Oil & Vinegar

Olive oil: quality is the future

New challenges and perspectives for Italian companies in an evolving sector

The Italian olive oil sector has stalled for years, unlike other countries that have invested in new plants and increased production. Self-sufficiency is not yet in sight; we have not managed to produce half of the national demand three times in the last four years. Italy’s mission is clear: to focus on indigenous cultivar that has always characterised our country, and to enhance its biodiversity that – along with quality – represents the future of Italian oil. To be successful, the keyword is distinctiveness, and that’s why we need a tracking system, where Unaprol (the largest Italian olive consortium) is invested, with a three-year program, the largest at the European level.
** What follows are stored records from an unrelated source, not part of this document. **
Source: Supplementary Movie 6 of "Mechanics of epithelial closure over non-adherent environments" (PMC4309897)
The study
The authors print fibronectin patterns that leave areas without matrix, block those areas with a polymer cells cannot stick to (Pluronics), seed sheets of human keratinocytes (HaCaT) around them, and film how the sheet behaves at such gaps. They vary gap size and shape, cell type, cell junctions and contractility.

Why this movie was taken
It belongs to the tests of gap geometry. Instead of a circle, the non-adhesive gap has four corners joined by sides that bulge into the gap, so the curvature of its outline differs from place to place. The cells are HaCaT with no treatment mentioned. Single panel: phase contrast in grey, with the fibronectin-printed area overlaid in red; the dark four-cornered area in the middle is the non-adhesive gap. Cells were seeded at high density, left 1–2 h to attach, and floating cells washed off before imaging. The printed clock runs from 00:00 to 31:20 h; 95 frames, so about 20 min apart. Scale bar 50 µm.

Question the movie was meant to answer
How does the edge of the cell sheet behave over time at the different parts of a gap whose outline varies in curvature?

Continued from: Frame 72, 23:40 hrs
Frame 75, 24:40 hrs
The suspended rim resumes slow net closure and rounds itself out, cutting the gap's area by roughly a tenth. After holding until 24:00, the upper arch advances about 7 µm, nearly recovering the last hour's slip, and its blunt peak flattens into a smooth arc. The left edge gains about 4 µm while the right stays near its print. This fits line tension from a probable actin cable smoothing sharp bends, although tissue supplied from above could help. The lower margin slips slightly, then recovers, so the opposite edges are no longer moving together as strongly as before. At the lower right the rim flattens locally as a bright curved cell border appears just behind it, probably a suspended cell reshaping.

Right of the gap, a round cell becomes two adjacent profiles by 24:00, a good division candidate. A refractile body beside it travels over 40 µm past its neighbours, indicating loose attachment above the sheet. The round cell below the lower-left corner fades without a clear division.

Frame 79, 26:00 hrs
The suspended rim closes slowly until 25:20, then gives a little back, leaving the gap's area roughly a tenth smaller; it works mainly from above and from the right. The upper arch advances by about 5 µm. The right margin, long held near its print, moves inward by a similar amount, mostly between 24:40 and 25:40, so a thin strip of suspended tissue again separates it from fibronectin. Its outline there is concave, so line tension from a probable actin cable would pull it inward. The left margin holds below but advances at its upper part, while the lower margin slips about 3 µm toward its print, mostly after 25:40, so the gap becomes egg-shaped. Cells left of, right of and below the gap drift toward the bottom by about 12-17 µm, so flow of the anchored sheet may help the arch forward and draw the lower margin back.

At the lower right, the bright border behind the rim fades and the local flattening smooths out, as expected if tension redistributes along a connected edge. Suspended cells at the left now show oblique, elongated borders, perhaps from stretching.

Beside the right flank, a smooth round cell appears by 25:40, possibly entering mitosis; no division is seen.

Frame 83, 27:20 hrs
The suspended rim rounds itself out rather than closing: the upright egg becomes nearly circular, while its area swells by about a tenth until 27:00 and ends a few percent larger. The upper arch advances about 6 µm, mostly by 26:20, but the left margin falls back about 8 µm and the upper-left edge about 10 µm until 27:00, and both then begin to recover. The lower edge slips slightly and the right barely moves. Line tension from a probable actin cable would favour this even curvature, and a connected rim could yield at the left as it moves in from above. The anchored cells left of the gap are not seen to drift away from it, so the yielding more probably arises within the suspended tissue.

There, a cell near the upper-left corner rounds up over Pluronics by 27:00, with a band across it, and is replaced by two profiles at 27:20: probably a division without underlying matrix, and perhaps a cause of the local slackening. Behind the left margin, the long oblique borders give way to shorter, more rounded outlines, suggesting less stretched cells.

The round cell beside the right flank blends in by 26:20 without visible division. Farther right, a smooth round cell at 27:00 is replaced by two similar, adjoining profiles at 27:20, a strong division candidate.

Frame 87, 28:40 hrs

It’s a crucial project to differentiate extra virgin olive oil and to guarantee safety and transparency to consumers on the origin of the product, following the regulations. It’s a strategic tool for companies in the olive business to be competitive in international markets, explains Pietro Sandali, Director of Unaprol. The 17% decline in export in the first nine months of 2017 should not be ignored. New paths, new challenges, new methods are affecting an evolving sector, and failing to seize such a moment would mean being cut off from the business altogether.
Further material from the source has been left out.